[WORK ORDER]:
What appears from the first line of the records below through the line containing "Question the movie was meant to answer" must be reproduced verbatim.

Stored items from a collection
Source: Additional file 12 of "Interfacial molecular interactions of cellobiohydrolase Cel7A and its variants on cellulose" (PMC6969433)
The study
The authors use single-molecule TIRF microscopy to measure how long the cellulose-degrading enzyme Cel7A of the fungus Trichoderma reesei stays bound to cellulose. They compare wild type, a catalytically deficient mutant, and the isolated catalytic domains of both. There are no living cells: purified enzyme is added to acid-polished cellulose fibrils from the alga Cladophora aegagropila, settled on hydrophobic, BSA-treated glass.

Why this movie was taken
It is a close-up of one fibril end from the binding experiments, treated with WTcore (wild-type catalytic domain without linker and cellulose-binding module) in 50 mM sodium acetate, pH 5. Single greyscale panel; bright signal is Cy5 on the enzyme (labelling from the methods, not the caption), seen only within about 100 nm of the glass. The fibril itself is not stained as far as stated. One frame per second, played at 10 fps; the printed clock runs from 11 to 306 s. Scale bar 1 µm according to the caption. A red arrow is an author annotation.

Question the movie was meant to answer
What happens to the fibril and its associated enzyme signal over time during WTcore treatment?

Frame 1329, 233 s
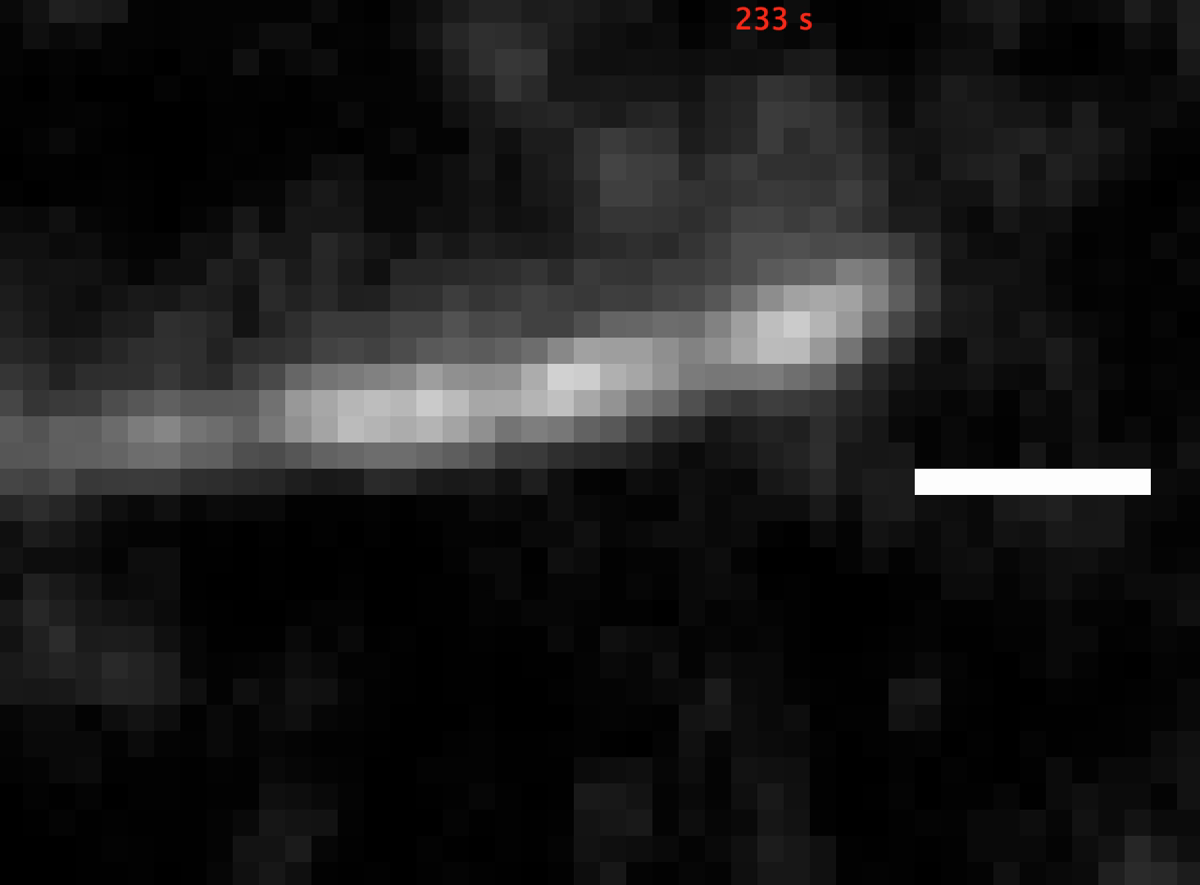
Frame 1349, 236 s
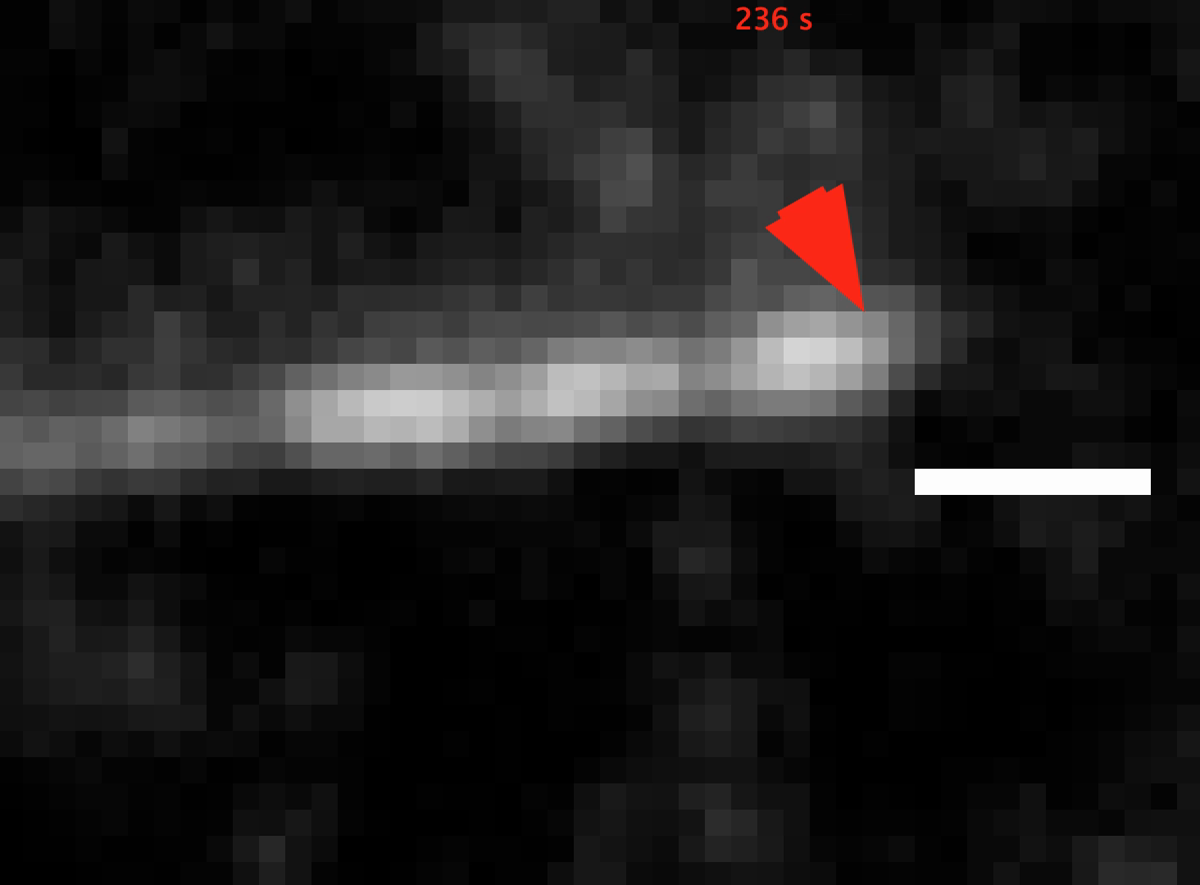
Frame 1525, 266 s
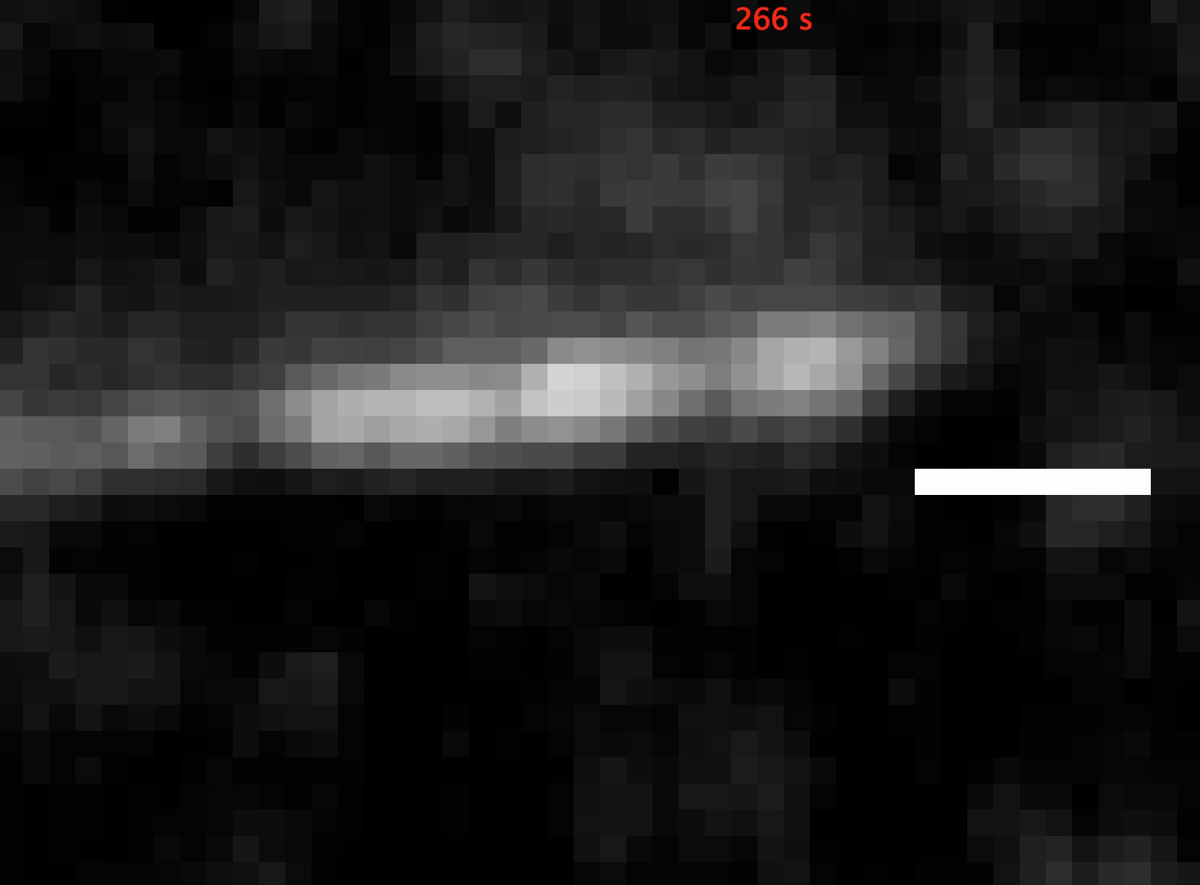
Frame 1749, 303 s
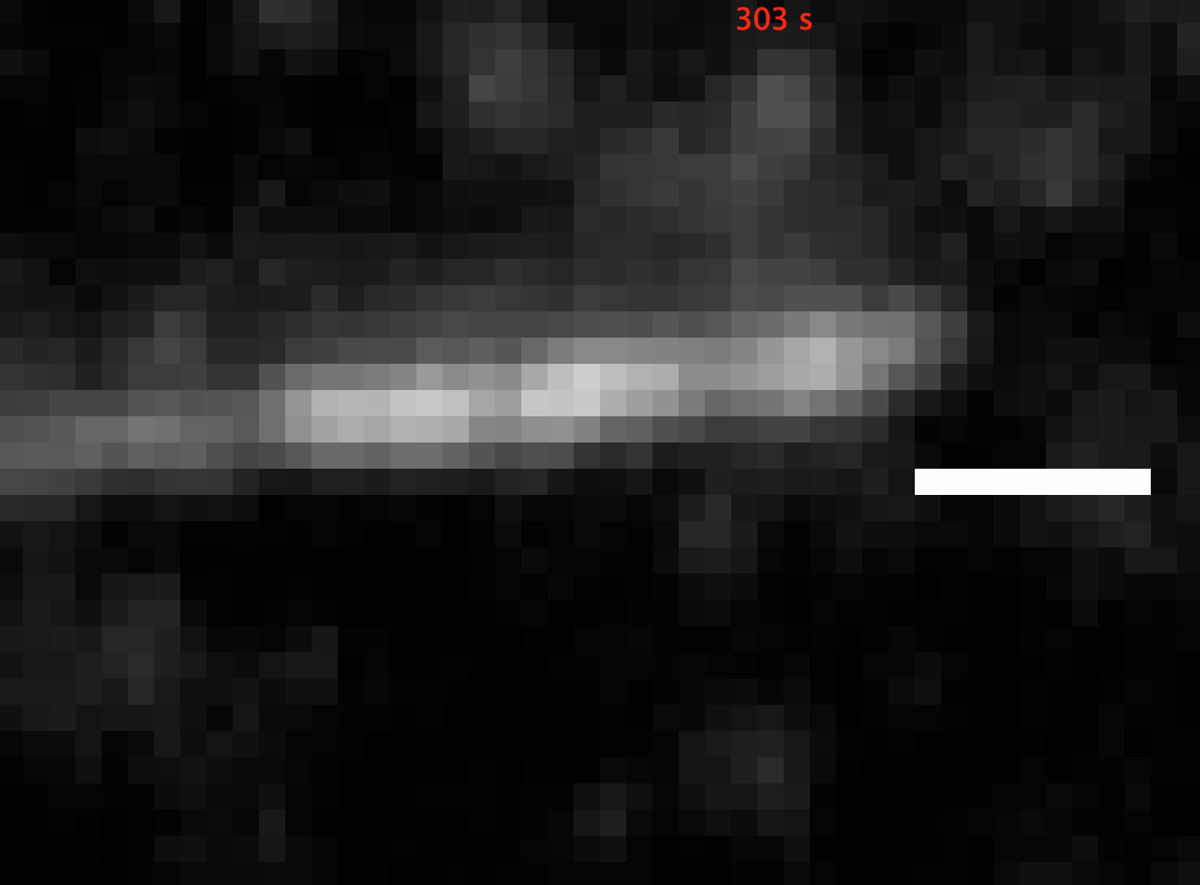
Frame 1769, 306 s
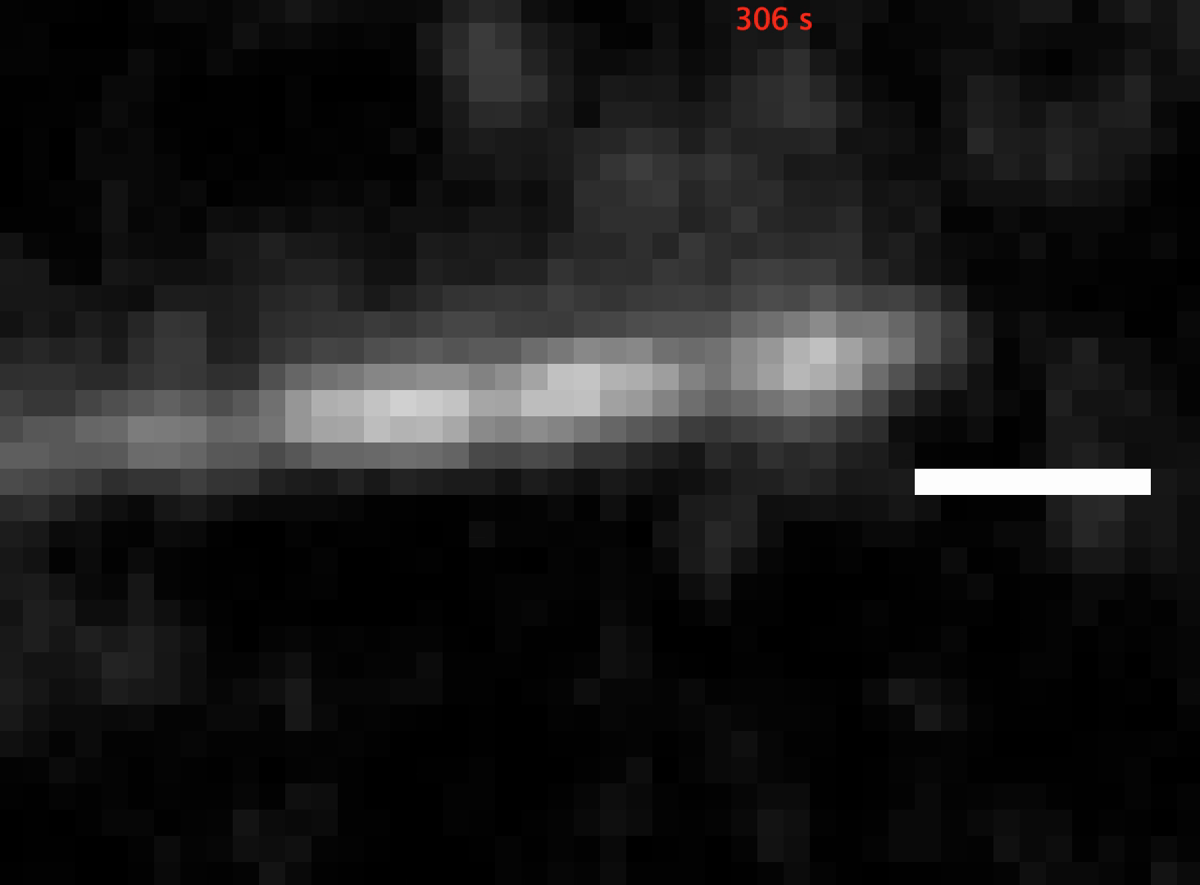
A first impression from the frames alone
Inner fibril and its side haze lose enzyme signal together in one second and do not recover. Frames show the inner stretch dropping by about a quarter, and the adjacent haze by about a third, between 231 and 232 s, while the two patches nearest the tip keep their signal. The drop persists to 306 s apart from a small late gain in the third patch. Independent unbinding or bleaching of many WTcore molecules should be gradual, so inference favours a single mechanical event: the fibril rising tens of nanometres in the evanescent field, or an enzyme-carrying strand separating from it. If a strand left, this would be removal of cellulose as a bundle, not chain by chain.

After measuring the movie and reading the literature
Cellulose fibril dims abruptly as it kinks
In one filmed cellulose fibril, the inner stretch lost about a quarter of its enzyme glow within one to three seconds, just before the fibril visibly kinked, and it stayed dim; the likeliest but untested reason is that this stretch rose slightly off the glass.

What cannot be tested comes first: the cellulose is unlabelled, height was not measured, and no close-up exists with inactive enzyme. Whether the fibril rose, and whether catalysis caused it, are inferences.

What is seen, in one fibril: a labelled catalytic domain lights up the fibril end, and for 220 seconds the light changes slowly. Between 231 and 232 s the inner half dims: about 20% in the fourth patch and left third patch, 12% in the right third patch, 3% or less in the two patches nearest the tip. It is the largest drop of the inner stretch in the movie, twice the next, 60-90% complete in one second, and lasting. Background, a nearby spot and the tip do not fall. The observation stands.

[TASK ANSWER]:
Source: Additional file 12 of "Interfacial molecular interactions of cellobiohydrolase Cel7A and its variants on cellulose" (PMC6969433)
The study
The authors use single-molecule TIRF microscopy to measure how long the cellulose-degrading enzyme Cel7A of the fungus Trichoderma reesei stays bound to cellulose. They compare wild type, a catalytically deficient mutant, and the isolated catalytic domains of both. There are no living cells: purified enzyme is added to acid-polished cellulose fibrils from the alga Cladophora aegagropila, settled on hydrophobic, BSA-treated glass.

Why this movie was taken
It is a close-up of one fibril end from the binding experiments, treated with WTcore (wild-type catalytic domain without linker and cellulose-binding module) in 50 mM sodium acetate, pH 5. Single greyscale panel; bright signal is Cy5 on the enzyme (labelling from the methods, not the caption), seen only within about 100 nm of the glass. The fibril itself is not stained as far as stated. One frame per second, played at 10 fps; the printed clock runs from 11 to 306 s. Scale bar 1 µm according to the caption. A red arrow is an author annotation.

Question the movie was meant to answer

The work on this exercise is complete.